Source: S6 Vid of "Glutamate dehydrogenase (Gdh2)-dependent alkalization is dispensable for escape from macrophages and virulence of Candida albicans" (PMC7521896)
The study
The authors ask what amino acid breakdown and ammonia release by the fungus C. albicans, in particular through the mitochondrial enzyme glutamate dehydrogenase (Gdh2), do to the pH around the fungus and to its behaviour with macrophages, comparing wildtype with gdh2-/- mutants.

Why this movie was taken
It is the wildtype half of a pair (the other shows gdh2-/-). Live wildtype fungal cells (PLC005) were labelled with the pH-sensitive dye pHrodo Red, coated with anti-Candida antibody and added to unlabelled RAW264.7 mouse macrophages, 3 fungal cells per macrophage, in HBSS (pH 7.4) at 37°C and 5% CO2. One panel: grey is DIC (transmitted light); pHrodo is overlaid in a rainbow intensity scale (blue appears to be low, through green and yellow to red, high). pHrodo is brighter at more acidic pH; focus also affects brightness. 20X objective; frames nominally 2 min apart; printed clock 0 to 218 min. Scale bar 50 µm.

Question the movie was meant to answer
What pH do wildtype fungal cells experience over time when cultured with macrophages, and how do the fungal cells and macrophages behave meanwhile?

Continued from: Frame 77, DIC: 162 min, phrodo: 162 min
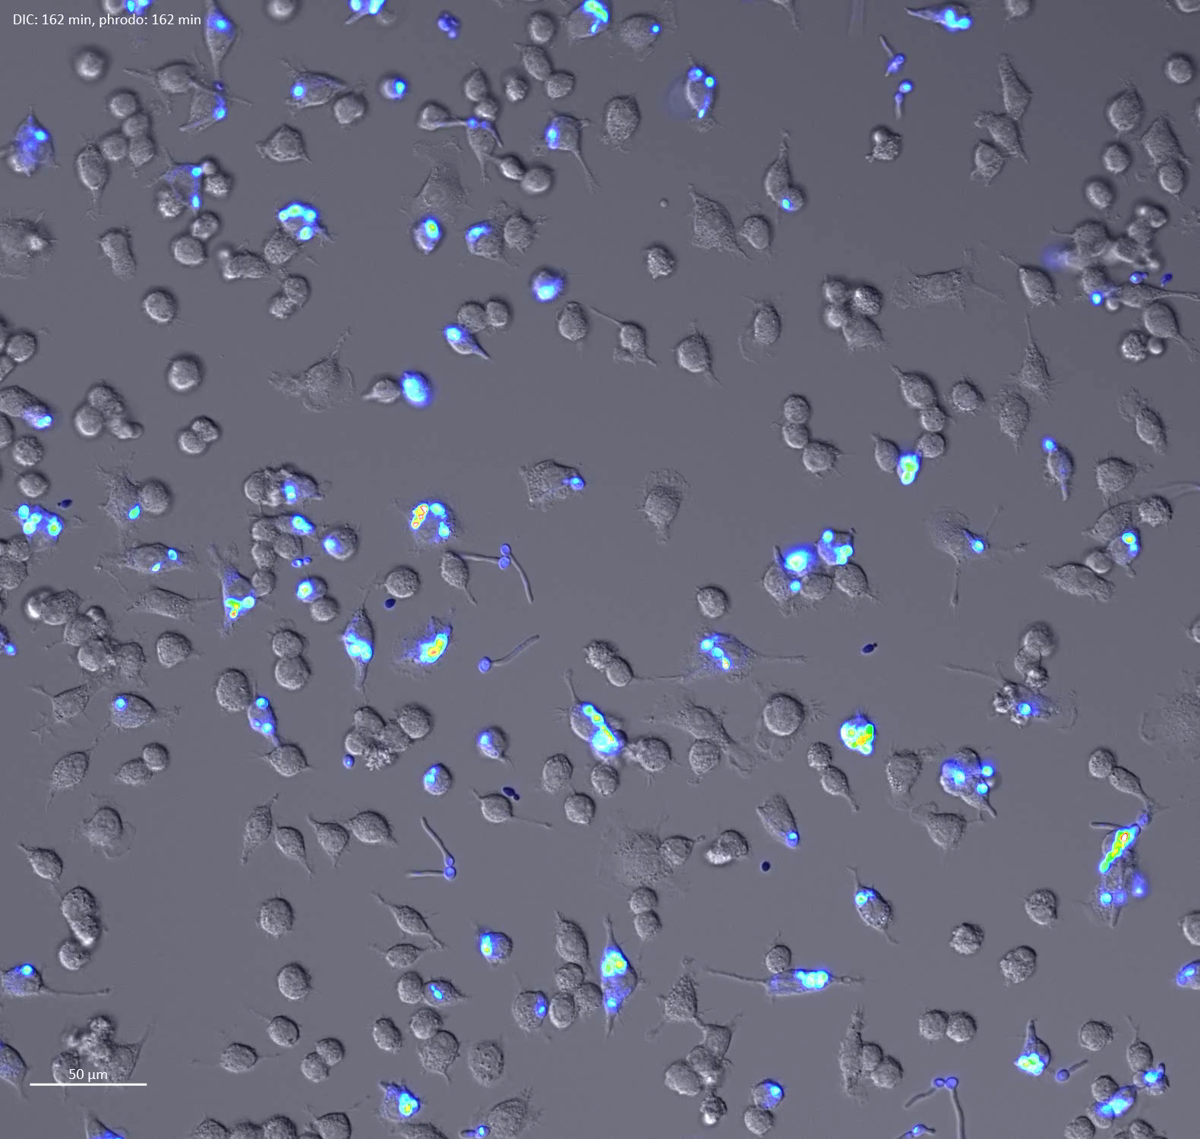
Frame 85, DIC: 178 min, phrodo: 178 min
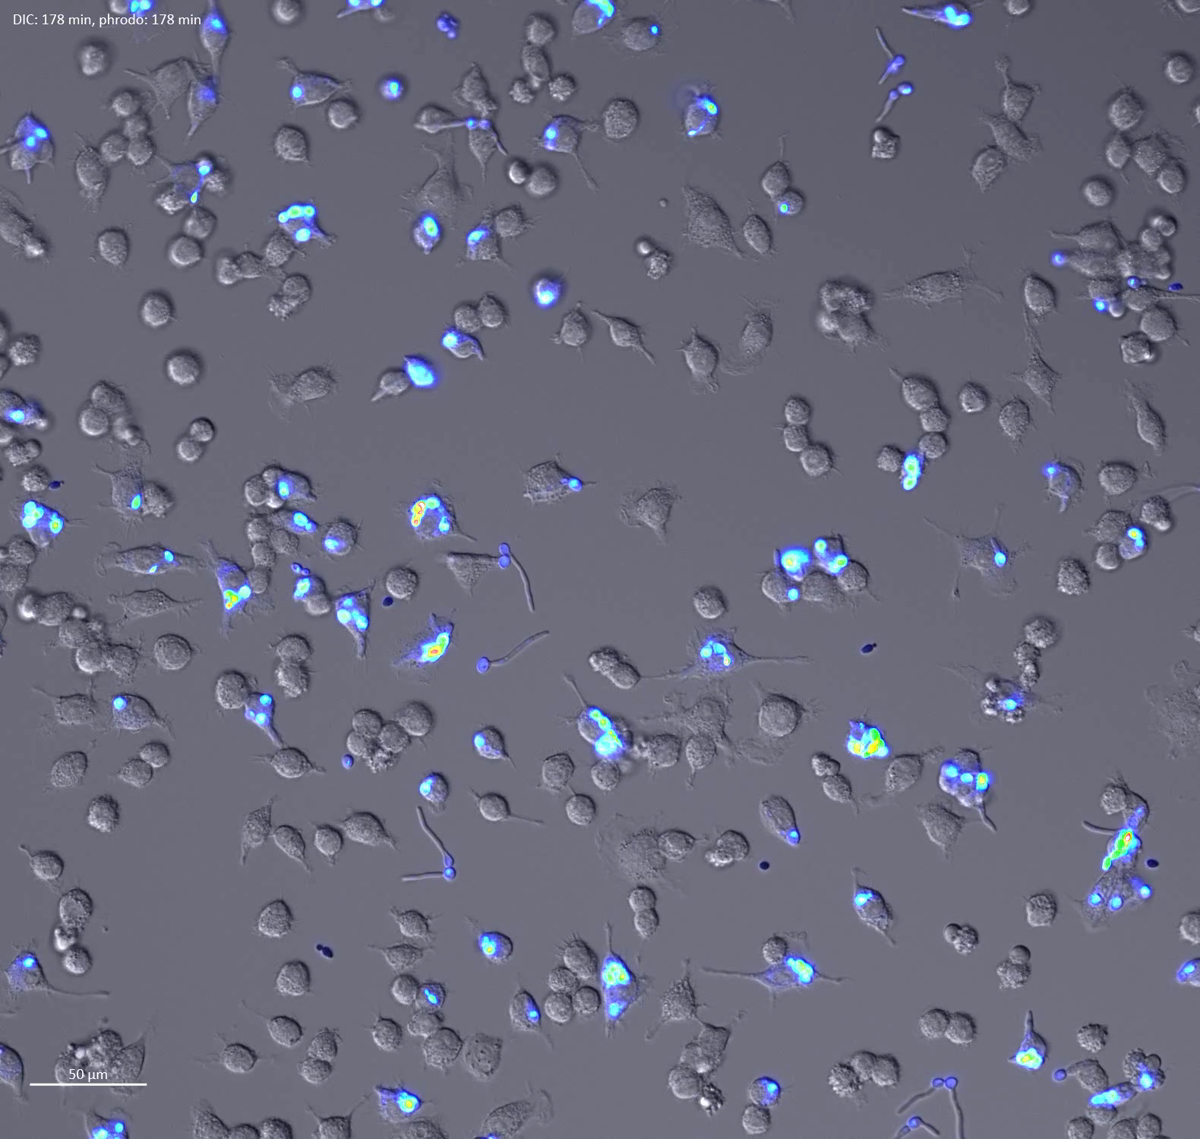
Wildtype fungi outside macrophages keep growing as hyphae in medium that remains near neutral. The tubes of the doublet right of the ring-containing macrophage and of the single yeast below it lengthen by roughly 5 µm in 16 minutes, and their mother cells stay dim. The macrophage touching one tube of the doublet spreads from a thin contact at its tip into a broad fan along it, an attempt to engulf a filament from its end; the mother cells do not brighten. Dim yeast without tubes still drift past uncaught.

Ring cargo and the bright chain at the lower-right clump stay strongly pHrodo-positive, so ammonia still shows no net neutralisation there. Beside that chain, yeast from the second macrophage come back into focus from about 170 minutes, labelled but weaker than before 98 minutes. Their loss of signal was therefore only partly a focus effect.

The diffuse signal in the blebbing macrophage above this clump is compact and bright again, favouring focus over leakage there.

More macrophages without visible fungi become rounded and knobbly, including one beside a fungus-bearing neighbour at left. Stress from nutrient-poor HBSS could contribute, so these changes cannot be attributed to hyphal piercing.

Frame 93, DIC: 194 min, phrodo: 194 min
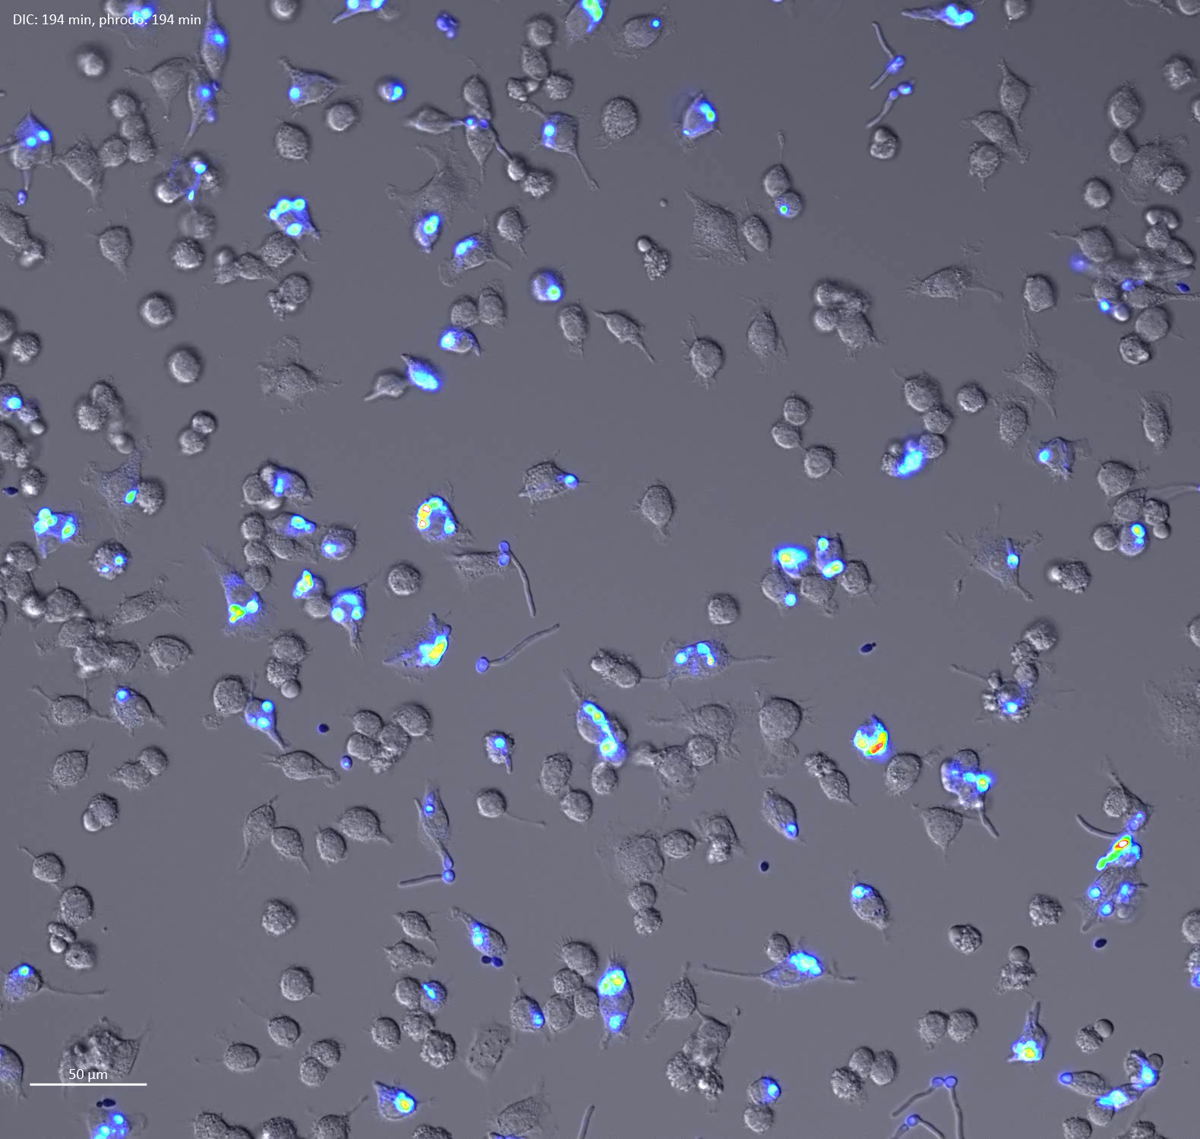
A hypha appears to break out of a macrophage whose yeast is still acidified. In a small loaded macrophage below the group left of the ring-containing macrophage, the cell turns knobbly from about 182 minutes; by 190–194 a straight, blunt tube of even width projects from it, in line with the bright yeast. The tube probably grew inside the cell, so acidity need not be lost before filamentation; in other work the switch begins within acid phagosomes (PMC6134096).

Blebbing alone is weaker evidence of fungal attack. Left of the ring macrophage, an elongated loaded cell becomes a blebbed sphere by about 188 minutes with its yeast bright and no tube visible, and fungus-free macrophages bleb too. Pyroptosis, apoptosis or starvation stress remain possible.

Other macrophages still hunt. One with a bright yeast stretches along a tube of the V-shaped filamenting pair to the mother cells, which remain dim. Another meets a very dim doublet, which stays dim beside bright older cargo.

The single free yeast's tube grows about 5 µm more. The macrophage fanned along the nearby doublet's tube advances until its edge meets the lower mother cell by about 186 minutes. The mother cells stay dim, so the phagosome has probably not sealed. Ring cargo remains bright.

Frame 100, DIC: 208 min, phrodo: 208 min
####################
## REQUIREMENT
Copy each line of the listing above that includes the word "movie".

## SOLUTION FOR THIS PROBLEM
Why this movie was taken
Question the movie was meant to answer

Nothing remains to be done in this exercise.